2. Regarding the Ghost of the Doomsday Scribe

Do not disturb the Ghost of the Doomsday Scribe.

Losing access to the Tower's prophecies seems to have driven him a bit crazier than he was.  The council's last reports say that he possessed a squirrel and has begun to inscribe some fairly alarming things* on trees using an acorn.  It's probably best to avoid him more than usual until he calms down.
*Doomzday Scribe Wuz Here**
**We are aware that he has also taken to wearing a tiny hat backwards
***Student concerns that he's making us look bad to the local wildlife are being evaluated.

3. Regarding Crimson Bovine

I know that many of you are concerned about the supplies of Crimson Bovine running low, but there's good news!  The Council has managed to acquire a special stock of Crimson Bovine "Disaster Profiteering" flavor at convenient regular price.*
*The bad news is that this does set us back a bit on our ability to acquire more tents.

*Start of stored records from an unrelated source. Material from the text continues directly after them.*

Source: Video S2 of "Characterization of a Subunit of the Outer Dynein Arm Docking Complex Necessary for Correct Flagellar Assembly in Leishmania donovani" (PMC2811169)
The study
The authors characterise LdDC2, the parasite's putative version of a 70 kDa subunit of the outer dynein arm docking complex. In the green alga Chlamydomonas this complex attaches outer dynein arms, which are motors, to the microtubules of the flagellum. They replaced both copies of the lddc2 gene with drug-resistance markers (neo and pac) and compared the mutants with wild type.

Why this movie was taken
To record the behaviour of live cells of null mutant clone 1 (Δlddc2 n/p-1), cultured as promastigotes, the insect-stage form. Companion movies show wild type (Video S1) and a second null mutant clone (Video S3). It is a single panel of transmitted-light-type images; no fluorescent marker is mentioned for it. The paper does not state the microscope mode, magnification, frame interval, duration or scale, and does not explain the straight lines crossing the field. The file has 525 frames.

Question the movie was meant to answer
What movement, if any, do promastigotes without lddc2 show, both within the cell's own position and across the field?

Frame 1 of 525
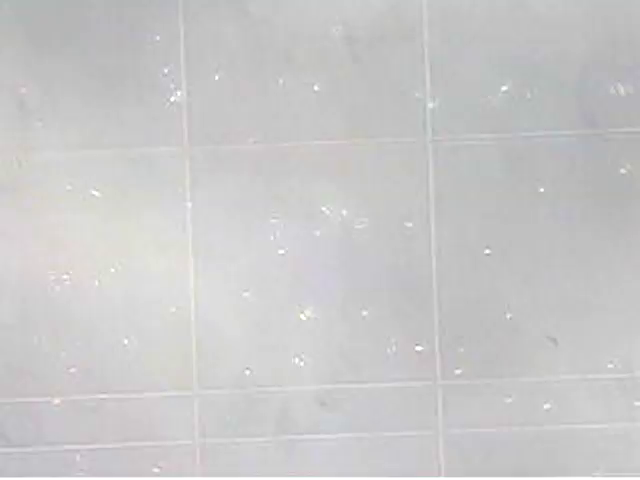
Leishmania promastigotes live in the sand fly gut and swim with one flagellum emerging from the cell's anterior end. Inside it, dynein arms make neighbouring microtubule doublets of the axoneme slide, and the anchored doublets turn sliding into bending. In wild-type trypanosomatids, waves usually run from flagellar tip to base and pull the cell forward flagellum first; base-to-tip beats help it reorient. Outer dynein arms supply much of the power, and in Chlamydomonas the docking complex fixes them to the doublets. Without LdDC2, these arms would probably fail to attach, while inner arms might still drive some bending. The movie therefore separates two questions: do the mutant cells wriggle or turn in place, and do they travel?

Here the Δlddc2 promastigotes are sparse in fluid, some alone and others in small groups that could be clumped or dividing cells. Many bodies look compact and refractile rather than long and slender, which would suit a rounded mutant shape, although low resolution and end-on orientation could also explain it. Faint, doubled outlines suggest that some cells lie out of focus. Flagella are not resolved, so beating must be inferred from body movement. The ruled lines, probably a counting chamber, provide fixed landmarks; one still cannot show motility.

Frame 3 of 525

That's all for now, so let's move on to some more questions!

"Sir, what has become of Elder Fred?!  WHERE ARE YOU KEEPING HIM?!  Thank you."
-Flavor Demon

Okay, let's put this issue to rest once and for all:  Elder Fred's whereabouts are currently unknown.  We suspect that he didn't make it out of the Tower before...the incident.  But fear not!  Elder Fred is a hardy sort, if anyone can survive the horrors that befell the Tower, it's him.

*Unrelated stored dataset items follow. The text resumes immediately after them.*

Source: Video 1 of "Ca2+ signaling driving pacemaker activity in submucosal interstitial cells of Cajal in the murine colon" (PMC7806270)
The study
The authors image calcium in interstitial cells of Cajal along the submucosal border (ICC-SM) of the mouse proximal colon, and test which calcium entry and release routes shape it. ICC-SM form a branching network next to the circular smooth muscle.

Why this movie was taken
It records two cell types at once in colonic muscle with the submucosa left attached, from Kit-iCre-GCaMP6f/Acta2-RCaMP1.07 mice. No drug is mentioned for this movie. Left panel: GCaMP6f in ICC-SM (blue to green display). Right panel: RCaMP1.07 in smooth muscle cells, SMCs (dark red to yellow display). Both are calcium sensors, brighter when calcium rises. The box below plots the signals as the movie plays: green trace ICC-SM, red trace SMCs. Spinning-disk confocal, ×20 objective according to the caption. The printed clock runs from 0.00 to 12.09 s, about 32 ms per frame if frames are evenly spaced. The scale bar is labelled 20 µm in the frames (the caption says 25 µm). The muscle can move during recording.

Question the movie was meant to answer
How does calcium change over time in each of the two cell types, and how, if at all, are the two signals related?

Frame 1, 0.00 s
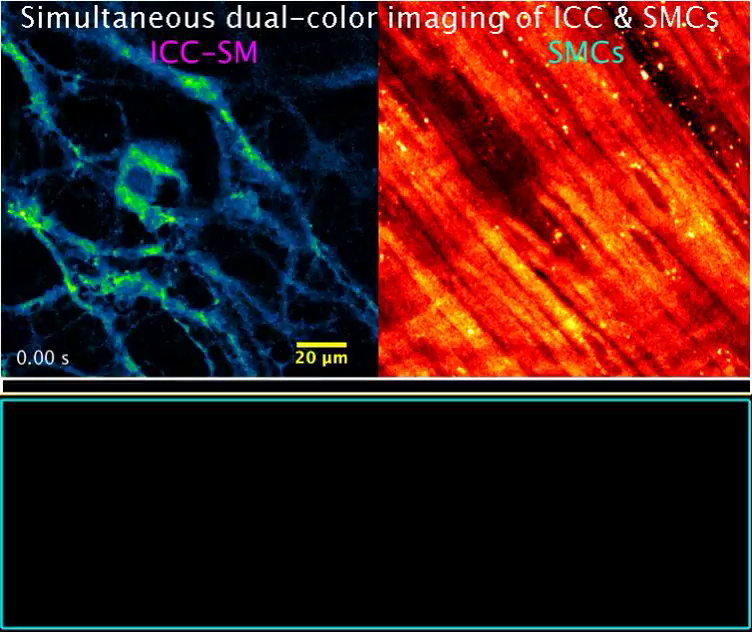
Two electrically linked cell types share this piece of colon wall. ICC-SM form a branching pacemaker network on the submucosal face of the circular muscle, and the smooth muscle cells (SMCs) lie in parallel bundles beneath. In other work on gut muscle, calcium rises in ICC open Ano1 chloride channels (PMC6416298). The resulting depolarization spreads through gap junctions into SMCs, where L-type calcium channels admit the calcium that drives contraction. In ICC-SM the calcium is thought to come from voltage-gated entry amplified by release from the endoplasmic reticulum. Recording both sensors together tests whether SMC calcium follows ICC-SM calcium, and with what delay.

The opening image mainly maps where the sensors are. GCaMP6f is brighter in several short stretches of ICC-SM process than in their neighbours, and one cell body is bright around a dimmer oval, probably its nucleus, from which the sensor may be largely excluded. Thick cytoplasm rich in sensor would look like this, and so would local release or a network-wide rise; averaging or display scaling could also set the brightness. These patches are therefore not evidence that calcium is high now. RCaMP1.07 is broadly bright along the SMCs, which likewise does not show that they are activated. The traces are still empty, so neither cell type's phase, nor any coupling, can be judged yet.

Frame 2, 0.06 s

"I understand that there's only one tent, but would it be too much to ask for the Council to share it with the students?"
-Non-Euclidian Eggplant

This question has come up a few times, so the Council has prepared a short statement for the students.

"No"

"Alas, I have wandered far from my home
The comforting walls of mine tower
Soon my friends shall be naught but bone
Or reduced to ash by secret powers
What fate awaits us within these trees?
Only death, darkness, and bees."
-Blood Rainbow

That's...not a question, Blood Rainbow.  There's no need to be so dramatic, this situation is only temporary.  Probably.

"Sir, what is the council actually doing to try and retrieve the Tower?  Or do anything about the less than ideal living situation?  On the rare occasion they're seen outside their tent, all they seem to do is roast marshmallows and tell scary stories.

Follow-up question, why do they have marshmallows if we're stuck eating pine cones?"
-Lunch Meat Lemming

Well, looks like that's all the time we have for today!  See you soon!